§ Task directions
Each line below that contains "Source" counts once; report the total and nothing more.

(Stored items from a collection)
==============================

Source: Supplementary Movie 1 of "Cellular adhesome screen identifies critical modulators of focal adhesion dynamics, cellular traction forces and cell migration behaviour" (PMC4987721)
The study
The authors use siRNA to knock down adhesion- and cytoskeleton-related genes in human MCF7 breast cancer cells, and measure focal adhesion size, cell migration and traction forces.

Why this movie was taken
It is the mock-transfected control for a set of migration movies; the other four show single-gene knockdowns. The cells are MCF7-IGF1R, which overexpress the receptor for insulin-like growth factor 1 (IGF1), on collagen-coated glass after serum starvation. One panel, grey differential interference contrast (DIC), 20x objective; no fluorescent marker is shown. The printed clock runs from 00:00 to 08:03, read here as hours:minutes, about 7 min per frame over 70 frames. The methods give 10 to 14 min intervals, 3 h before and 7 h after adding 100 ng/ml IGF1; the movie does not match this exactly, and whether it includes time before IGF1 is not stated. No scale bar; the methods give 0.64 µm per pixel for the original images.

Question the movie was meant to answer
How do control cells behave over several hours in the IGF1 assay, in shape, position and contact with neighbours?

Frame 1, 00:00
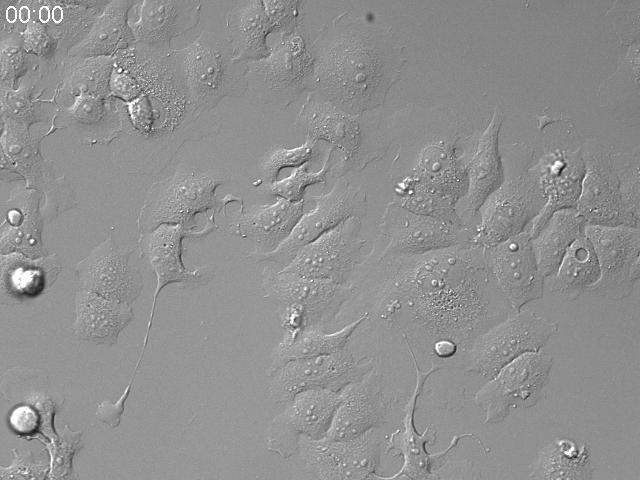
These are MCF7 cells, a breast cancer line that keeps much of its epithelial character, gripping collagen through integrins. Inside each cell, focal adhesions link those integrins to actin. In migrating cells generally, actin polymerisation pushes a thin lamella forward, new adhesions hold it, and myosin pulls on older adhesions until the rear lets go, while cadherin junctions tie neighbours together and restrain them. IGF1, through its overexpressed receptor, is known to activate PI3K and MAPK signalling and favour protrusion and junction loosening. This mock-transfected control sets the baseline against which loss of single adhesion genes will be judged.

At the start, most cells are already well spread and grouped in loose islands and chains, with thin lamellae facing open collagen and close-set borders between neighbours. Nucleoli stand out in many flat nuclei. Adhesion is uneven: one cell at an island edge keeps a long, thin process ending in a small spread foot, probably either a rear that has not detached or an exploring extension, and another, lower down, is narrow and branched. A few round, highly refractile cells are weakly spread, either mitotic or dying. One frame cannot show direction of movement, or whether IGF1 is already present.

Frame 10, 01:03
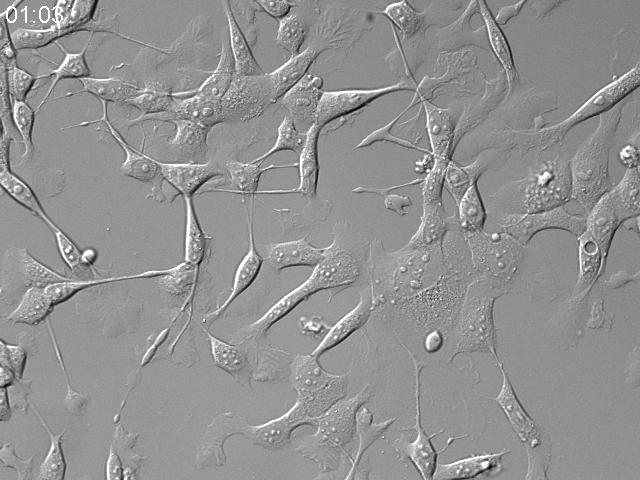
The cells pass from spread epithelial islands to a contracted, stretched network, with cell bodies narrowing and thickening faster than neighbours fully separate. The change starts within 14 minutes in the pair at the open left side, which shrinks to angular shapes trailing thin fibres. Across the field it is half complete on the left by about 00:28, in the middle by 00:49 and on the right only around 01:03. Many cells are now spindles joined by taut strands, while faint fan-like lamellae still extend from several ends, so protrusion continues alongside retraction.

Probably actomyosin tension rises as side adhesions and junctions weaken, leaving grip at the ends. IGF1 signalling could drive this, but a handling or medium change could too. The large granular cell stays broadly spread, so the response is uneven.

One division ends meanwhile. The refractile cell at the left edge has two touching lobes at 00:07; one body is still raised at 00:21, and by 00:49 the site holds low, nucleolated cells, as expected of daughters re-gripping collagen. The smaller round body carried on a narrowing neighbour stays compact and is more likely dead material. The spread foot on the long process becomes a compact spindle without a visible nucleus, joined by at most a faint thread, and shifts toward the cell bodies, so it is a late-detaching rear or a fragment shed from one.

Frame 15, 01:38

==============================

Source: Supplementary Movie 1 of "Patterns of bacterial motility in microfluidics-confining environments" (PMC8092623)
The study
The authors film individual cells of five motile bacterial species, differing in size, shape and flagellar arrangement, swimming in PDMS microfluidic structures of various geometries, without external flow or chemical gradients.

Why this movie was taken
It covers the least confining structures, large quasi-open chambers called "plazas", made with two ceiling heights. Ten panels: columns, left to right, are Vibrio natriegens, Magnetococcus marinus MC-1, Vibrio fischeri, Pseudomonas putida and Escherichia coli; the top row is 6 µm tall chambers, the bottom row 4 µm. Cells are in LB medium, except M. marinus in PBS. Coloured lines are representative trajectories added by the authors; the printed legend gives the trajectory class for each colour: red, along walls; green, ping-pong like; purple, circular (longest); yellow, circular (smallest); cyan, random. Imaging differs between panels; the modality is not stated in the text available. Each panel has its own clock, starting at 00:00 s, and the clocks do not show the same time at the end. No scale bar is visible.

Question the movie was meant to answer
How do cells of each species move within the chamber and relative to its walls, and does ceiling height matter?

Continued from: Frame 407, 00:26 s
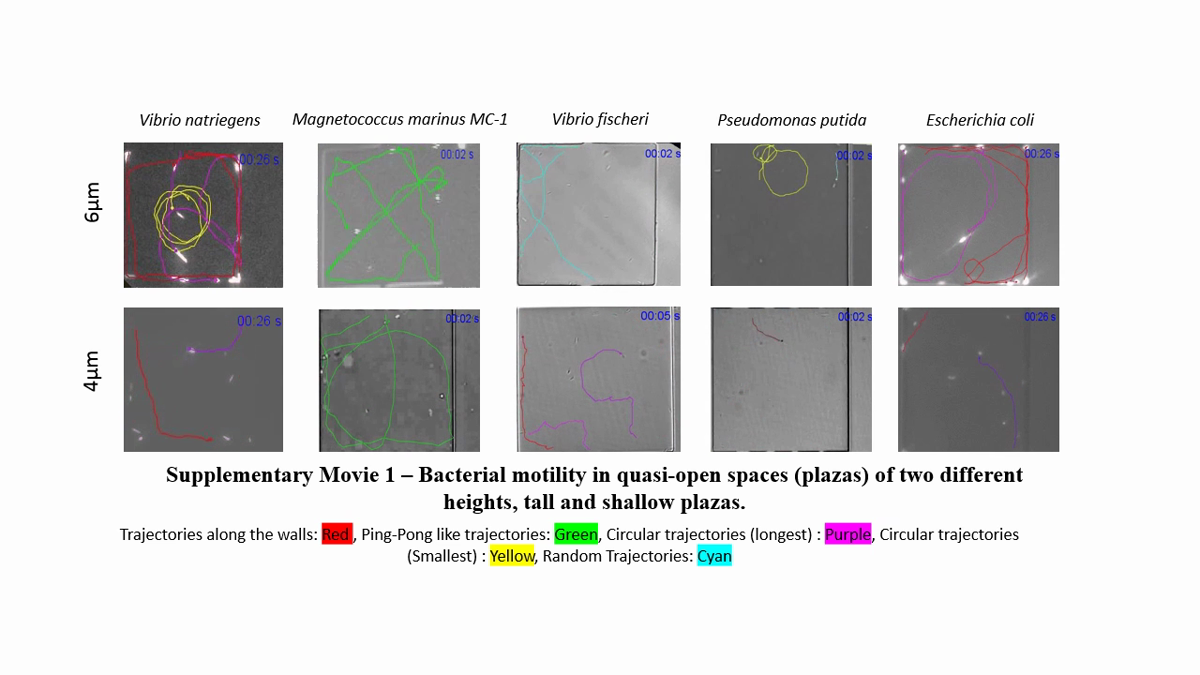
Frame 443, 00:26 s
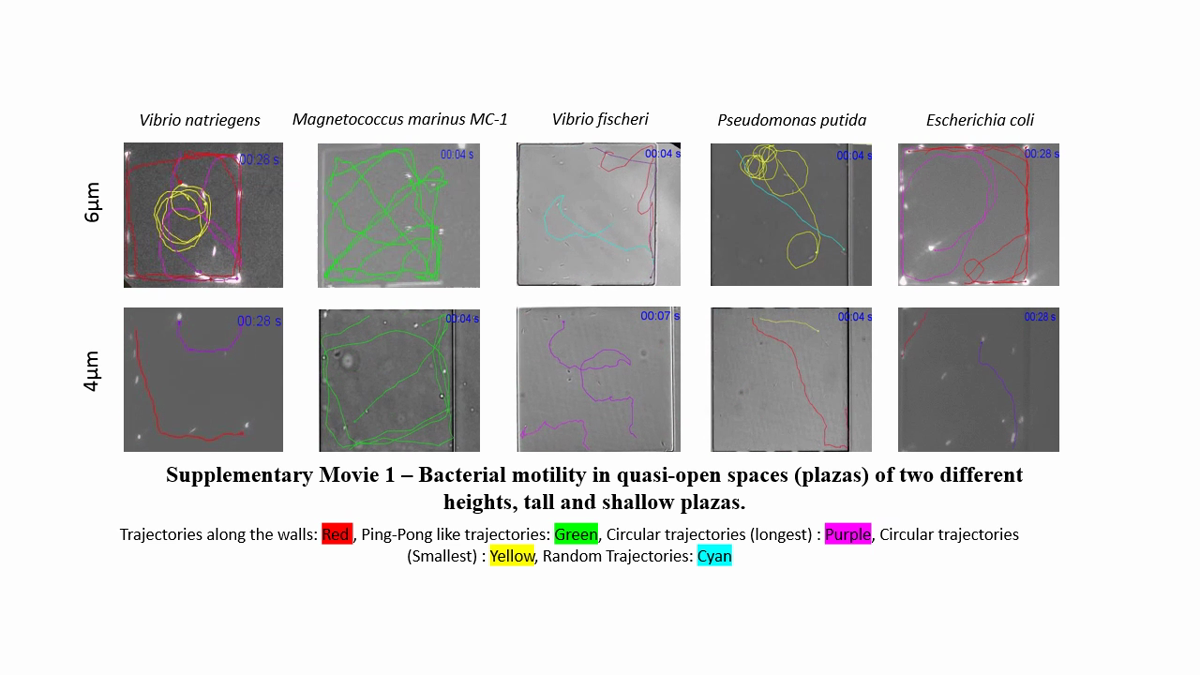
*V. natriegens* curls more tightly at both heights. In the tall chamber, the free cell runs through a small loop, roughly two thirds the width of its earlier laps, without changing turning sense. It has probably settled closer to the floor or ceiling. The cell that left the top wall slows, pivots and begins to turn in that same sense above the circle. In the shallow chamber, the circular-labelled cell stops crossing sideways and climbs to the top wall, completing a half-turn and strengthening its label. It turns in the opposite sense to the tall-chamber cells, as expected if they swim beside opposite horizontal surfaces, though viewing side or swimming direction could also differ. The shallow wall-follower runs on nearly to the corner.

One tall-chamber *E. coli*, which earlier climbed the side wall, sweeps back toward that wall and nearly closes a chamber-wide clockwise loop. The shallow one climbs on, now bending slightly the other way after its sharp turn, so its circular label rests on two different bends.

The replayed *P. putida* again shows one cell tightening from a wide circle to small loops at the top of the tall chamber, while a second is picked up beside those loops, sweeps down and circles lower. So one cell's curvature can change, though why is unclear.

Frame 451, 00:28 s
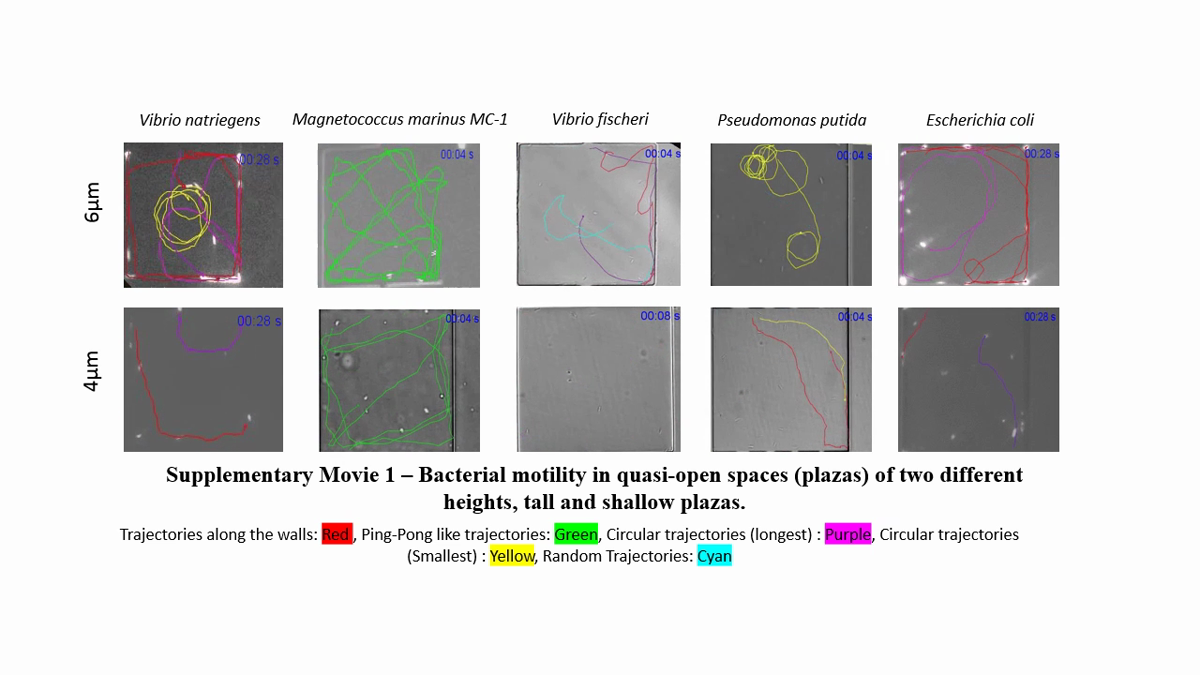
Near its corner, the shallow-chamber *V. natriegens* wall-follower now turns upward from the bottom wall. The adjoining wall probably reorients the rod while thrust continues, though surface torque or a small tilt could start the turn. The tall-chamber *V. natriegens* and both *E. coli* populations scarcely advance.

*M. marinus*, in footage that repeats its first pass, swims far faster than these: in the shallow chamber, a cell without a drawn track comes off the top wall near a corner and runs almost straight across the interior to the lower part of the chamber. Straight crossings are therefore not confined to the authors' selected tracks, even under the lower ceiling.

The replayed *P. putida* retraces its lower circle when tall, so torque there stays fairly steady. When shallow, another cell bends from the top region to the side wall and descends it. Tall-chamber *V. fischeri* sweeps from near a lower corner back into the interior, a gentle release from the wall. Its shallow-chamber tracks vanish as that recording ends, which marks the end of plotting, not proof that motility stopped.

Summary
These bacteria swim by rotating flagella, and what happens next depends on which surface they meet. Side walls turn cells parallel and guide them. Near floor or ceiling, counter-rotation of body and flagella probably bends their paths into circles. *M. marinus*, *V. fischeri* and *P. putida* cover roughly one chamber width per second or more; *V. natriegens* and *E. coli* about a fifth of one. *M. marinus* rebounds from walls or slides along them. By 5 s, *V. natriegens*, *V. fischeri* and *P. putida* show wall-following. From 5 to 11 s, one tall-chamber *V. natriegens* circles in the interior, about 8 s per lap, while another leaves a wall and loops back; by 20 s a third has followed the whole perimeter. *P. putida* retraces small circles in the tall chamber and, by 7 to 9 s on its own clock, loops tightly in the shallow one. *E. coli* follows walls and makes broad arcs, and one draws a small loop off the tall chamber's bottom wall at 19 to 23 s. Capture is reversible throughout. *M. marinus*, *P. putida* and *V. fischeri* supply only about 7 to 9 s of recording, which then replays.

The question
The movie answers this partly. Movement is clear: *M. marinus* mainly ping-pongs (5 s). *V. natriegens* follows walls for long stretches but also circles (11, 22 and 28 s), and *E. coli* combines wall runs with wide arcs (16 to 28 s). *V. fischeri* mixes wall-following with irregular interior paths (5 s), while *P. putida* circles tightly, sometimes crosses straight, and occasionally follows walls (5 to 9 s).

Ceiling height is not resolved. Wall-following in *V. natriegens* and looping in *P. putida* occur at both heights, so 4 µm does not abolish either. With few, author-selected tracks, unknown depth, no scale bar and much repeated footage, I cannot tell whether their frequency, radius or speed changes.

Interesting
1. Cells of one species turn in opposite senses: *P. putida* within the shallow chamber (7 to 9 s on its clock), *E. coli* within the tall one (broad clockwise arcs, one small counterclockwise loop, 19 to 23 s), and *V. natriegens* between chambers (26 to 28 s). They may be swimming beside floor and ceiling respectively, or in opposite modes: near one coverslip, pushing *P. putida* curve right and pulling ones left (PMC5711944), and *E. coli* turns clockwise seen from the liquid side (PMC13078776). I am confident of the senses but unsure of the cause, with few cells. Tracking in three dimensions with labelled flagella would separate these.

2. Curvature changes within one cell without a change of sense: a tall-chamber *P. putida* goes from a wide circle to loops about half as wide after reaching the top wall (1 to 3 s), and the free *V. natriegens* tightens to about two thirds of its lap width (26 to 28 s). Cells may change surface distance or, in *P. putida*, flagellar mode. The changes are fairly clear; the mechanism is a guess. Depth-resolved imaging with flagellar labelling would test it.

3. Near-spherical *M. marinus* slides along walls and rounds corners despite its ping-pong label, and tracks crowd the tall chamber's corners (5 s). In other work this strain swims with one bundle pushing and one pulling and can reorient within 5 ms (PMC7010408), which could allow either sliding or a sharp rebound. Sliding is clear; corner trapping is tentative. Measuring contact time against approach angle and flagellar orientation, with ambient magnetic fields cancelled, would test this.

==============================

§ Result below
2